▶ _Task goal_
Quote the listing below in its entirety, omitting every image.

++++ Records shown ++++

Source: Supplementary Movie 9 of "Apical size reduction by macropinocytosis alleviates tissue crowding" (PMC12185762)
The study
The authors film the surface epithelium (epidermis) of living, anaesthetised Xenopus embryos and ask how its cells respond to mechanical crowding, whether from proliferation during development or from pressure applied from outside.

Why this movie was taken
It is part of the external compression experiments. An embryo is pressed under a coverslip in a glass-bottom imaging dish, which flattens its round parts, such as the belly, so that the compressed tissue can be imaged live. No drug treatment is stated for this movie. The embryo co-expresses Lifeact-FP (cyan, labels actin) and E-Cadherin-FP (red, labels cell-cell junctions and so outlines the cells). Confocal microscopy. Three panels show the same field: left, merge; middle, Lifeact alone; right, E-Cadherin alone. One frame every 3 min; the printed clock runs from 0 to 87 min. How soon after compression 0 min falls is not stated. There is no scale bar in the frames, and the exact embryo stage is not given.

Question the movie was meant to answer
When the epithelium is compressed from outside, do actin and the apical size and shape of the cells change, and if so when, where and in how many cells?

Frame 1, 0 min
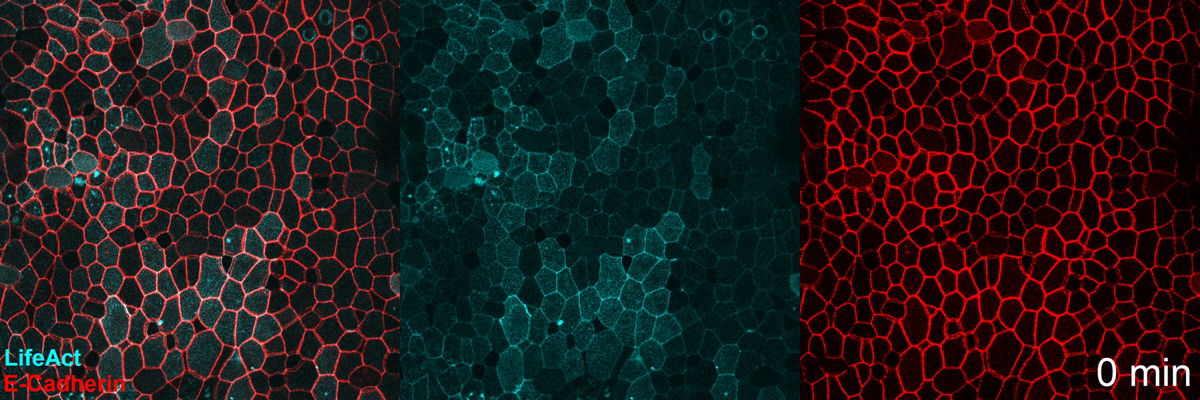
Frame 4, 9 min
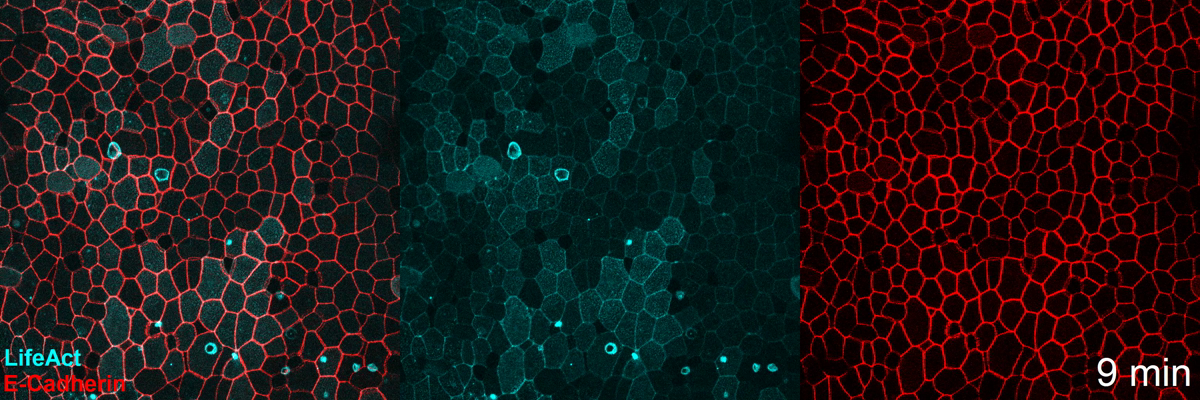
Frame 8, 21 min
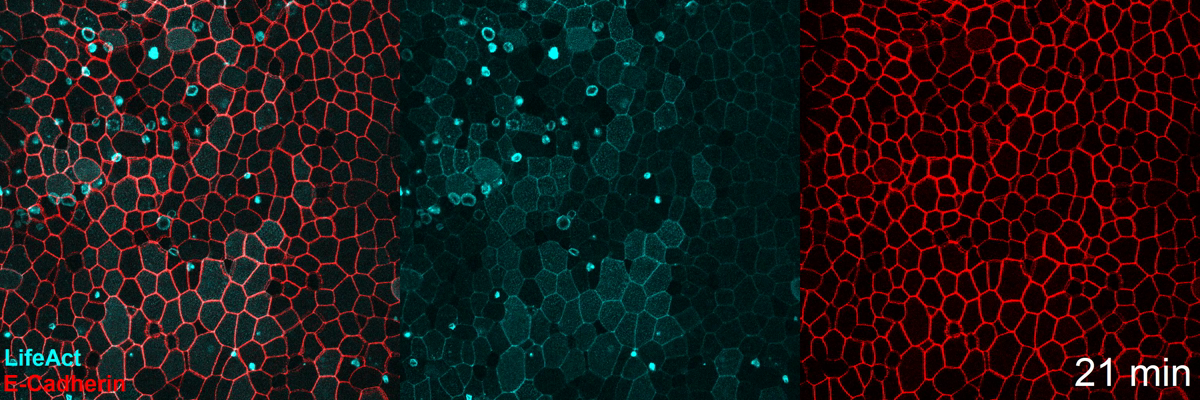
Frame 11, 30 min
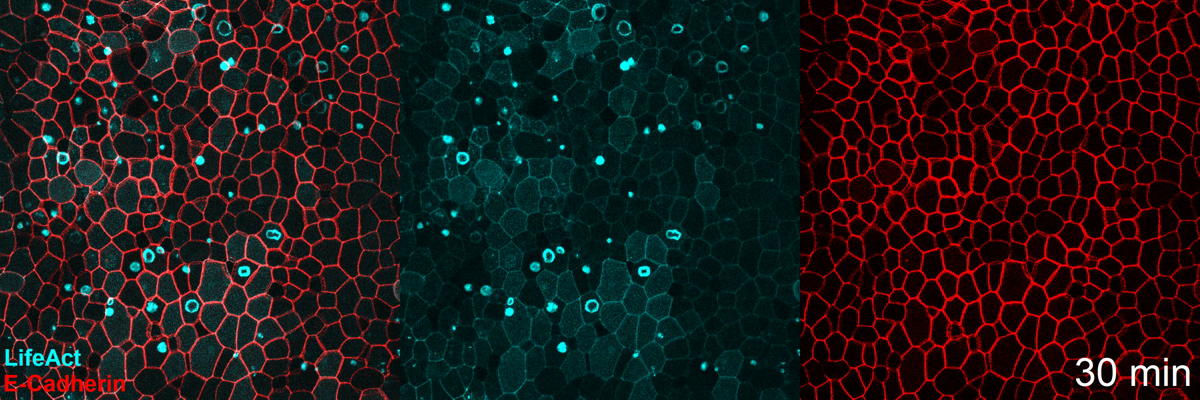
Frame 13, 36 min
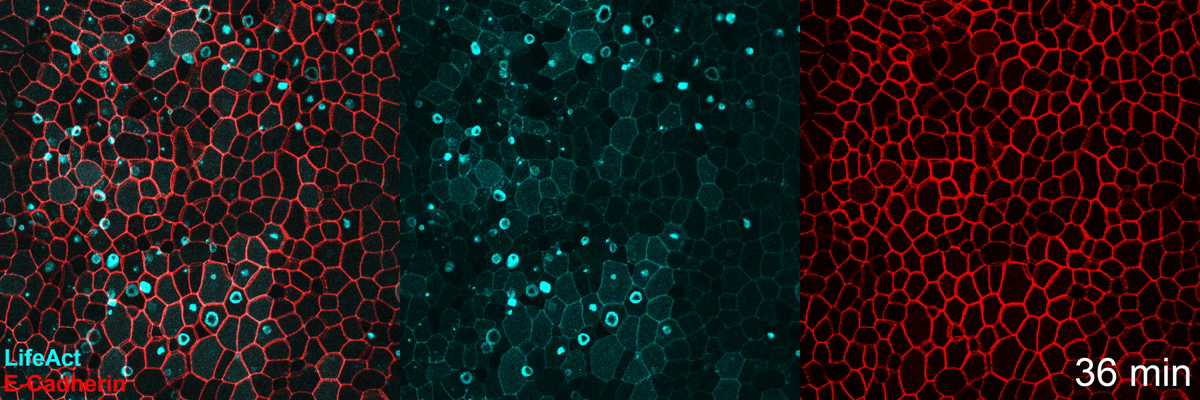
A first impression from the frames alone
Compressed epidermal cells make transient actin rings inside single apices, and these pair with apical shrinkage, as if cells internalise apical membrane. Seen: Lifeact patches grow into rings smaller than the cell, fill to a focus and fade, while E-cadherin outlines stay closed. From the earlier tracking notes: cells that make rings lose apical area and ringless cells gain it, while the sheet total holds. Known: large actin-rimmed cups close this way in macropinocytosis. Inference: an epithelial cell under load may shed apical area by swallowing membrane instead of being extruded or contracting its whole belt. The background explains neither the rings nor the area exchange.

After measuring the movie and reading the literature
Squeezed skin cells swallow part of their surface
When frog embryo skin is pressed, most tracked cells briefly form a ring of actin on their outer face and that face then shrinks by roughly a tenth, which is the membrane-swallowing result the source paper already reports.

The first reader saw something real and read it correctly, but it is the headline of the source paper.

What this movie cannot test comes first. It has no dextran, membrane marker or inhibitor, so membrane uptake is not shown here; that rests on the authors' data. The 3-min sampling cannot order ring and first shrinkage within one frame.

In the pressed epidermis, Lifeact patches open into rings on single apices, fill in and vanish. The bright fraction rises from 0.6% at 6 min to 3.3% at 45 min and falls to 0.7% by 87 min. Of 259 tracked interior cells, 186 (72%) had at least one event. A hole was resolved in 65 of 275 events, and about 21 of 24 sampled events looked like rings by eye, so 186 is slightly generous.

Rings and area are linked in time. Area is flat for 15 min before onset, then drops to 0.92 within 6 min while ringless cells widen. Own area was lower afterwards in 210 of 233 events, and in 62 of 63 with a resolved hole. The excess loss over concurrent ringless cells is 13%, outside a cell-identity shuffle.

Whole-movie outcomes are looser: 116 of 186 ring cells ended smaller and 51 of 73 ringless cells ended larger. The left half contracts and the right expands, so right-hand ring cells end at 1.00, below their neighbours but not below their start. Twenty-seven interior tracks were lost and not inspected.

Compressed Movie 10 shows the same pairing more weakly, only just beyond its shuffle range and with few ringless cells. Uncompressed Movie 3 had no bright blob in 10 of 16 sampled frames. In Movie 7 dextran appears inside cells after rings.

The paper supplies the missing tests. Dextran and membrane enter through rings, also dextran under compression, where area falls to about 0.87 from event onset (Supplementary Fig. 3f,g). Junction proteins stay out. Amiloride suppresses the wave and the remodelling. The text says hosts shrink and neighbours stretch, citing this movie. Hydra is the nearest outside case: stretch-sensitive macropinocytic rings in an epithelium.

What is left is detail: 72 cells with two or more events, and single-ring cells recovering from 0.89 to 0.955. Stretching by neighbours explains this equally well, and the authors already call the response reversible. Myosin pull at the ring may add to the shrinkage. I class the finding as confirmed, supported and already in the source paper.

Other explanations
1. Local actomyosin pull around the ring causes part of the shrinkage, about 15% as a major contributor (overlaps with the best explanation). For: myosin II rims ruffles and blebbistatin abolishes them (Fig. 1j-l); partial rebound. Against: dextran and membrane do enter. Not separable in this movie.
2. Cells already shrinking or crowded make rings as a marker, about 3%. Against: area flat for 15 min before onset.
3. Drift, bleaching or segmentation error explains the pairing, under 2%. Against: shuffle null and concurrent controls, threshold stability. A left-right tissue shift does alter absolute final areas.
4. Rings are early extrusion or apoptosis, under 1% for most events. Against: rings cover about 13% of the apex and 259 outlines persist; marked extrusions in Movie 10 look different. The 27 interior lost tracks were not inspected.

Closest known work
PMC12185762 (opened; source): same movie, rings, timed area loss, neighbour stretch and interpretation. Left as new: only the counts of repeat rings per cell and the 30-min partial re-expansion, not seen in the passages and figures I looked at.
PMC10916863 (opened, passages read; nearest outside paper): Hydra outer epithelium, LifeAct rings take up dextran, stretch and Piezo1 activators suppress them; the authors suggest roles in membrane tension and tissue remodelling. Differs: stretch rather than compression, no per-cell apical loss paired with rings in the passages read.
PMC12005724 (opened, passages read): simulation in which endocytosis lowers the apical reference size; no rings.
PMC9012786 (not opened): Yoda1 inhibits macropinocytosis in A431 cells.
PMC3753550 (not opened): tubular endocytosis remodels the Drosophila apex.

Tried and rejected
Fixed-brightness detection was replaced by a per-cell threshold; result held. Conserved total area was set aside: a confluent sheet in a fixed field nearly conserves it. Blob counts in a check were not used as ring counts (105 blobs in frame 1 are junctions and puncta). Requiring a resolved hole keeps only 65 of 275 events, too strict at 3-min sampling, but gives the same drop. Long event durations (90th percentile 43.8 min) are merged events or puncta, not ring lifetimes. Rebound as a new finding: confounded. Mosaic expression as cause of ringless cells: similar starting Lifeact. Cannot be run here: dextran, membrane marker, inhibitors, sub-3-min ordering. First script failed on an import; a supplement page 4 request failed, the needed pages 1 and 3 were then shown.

++++

▶ _Result_
Source: Supplementary Movie 9 of "Apical size reduction by macropinocytosis alleviates tissue crowding" (PMC12185762)
The study
The authors film the surface epithelium (epidermis) of living, anaesthetised Xenopus embryos and ask how its cells respond to mechanical crowding, whether from proliferation during development or from pressure applied from outside.

Why this movie was taken
It is part of the external compression experiments. An embryo is pressed under a coverslip in a glass-bottom imaging dish, which flattens its round parts, such as the belly, so that the compressed tissue can be imaged live. No drug treatment is stated for this movie. The embryo co-expresses Lifeact-FP (cyan, labels actin) and E-Cadherin-FP (red, labels cell-cell junctions and so outlines the cells). Confocal microscopy. Three panels show the same field: left, merge; middle, Lifeact alone; right, E-Cadherin alone. One frame every 3 min; the printed clock runs from 0 to 87 min. How soon after compression 0 min falls is not stated. There is no scale bar in the frames, and the exact embryo stage is not given.

Question the movie was meant to answer
When the epithelium is compressed from outside, do actin and the apical size and shape of the cells change, and if so when, where and in how many cells?

Frame 1, 0 min
Frame 4, 9 min
Frame 8, 21 min
Frame 11, 30 min
Frame 13, 36 min
A first impression from the frames alone
Compressed epidermal cells make transient actin rings inside single apices, and these pair with apical shrinkage, as if cells internalise apical membrane. Seen: Lifeact patches grow into rings smaller than the cell, fill to a focus and fade, while E-cadherin outlines stay closed. From the earlier tracking notes: cells that make rings lose apical area and ringless cells gain it, while the sheet total holds. Known: large actin-rimmed cups close this way in macropinocytosis. Inference: an epithelial cell under load may shed apical area by swallowing membrane instead of being extruded or contracting its whole belt. The background explains neither the rings nor the area exchange.

After measuring the movie and reading the literature
Squeezed skin cells swallow part of their surface
When frog embryo skin is pressed, most tracked cells briefly form a ring of actin on their outer face and that face then shrinks by roughly a tenth, which is the membrane-swallowing result the source paper already reports.

The first reader saw something real and read it correctly, but it is the headline of the source paper.

What this movie cannot test comes first. It has no dextran, membrane marker or inhibitor, so membrane uptake is not shown here; that rests on the authors' data. The 3-min sampling cannot order ring and first shrinkage within one frame.

In the pressed epidermis, Lifeact patches open into rings on single apices, fill in and vanish. The bright fraction rises from 0.6% at 6 min to 3.3% at 45 min and falls to 0.7% by 87 min. Of 259 tracked interior cells, 186 (72%) had at least one event. A hole was resolved in 65 of 275 events, and about 21 of 24 sampled events looked like rings by eye, so 186 is slightly generous.

Rings and area are linked in time. Area is flat for 15 min before onset, then drops to 0.92 within 6 min while ringless cells widen. Own area was lower afterwards in 210 of 233 events, and in 62 of 63 with a resolved hole. The excess loss over concurrent ringless cells is 13%, outside a cell-identity shuffle.

Whole-movie outcomes are looser: 116 of 186 ring cells ended smaller and 51 of 73 ringless cells ended larger. The left half contracts and the right expands, so right-hand ring cells end at 1.00, below their neighbours but not below their start. Twenty-seven interior tracks were lost and not inspected.

Compressed Movie 10 shows the same pairing more weakly, only just beyond its shuffle range and with few ringless cells. Uncompressed Movie 3 had no bright blob in 10 of 16 sampled frames. In Movie 7 dextran appears inside cells after rings.

The paper supplies the missing tests. Dextran and membrane enter through rings, also dextran under compression, where area falls to about 0.87 from event onset (Supplementary Fig. 3f,g). Junction proteins stay out. Amiloride suppresses the wave and the remodelling. The text says hosts shrink and neighbours stretch, citing this movie. Hydra is the nearest outside case: stretch-sensitive macropinocytic rings in an epithelium.

What is left is detail: 72 cells with two or more events, and single-ring cells recovering from 0.89 to 0.955. Stretching by neighbours explains this equally well, and the authors already call the response reversible. Myosin pull at the ring may add to the shrinkage. I class the finding as confirmed, supported and already in the source paper.

Other explanations
1. Local actomyosin pull around the ring causes part of the shrinkage, about 15% as a major contributor (overlaps with the best explanation). For: myosin II rims ruffles and blebbistatin abolishes them (Fig. 1j-l); partial rebound. Against: dextran and membrane do enter. Not separable in this movie.
2. Cells already shrinking or crowded make rings as a marker, about 3%. Against: area flat for 15 min before onset.
3. Drift, bleaching or segmentation error explains the pairing, under 2%. Against: shuffle null and concurrent controls, threshold stability. A left-right tissue shift does alter absolute final areas.
4. Rings are early extrusion or apoptosis, under 1% for most events. Against: rings cover about 13% of the apex and 259 outlines persist; marked extrusions in Movie 10 look different. The 27 interior lost tracks were not inspected.

Closest known work
PMC12185762 (opened; source): same movie, rings, timed area loss, neighbour stretch and interpretation. Left as new: only the counts of repeat rings per cell and the 30-min partial re-expansion, not seen in the passages and figures I looked at.
PMC10916863 (opened, passages read; nearest outside paper): Hydra outer epithelium, LifeAct rings take up dextran, stretch and Piezo1 activators suppress them; the authors suggest roles in membrane tension and tissue remodelling. Differs: stretch rather than compression, no per-cell apical loss paired with rings in the passages read.
PMC12005724 (opened, passages read): simulation in which endocytosis lowers the apical reference size; no rings.
PMC9012786 (not opened): Yoda1 inhibits macropinocytosis in A431 cells.
PMC3753550 (not opened): tubular endocytosis remodels the Drosophila apex.

Tried and rejected
Fixed-brightness detection was replaced by a per-cell threshold; result held. Conserved total area was set aside: a confluent sheet in a fixed field nearly conserves it. Blob counts in a check were not used as ring counts (105 blobs in frame 1 are junctions and puncta). Requiring a resolved hole keeps only 65 of 275 events, too strict at 3-min sampling, but gives the same drop. Long event durations (90th percentile 43.8 min) are merged events or puncta, not ring lifetimes. Rebound as a new finding: confounded. Mosaic expression as cause of ringless cells: similar starting Lifeact. Cannot be run here: dextran, membrane marker, inhibitors, sub-3-min ordering. First script failed on an import; a supplement page 4 request failed, the needed pages 1 and 3 were then shown.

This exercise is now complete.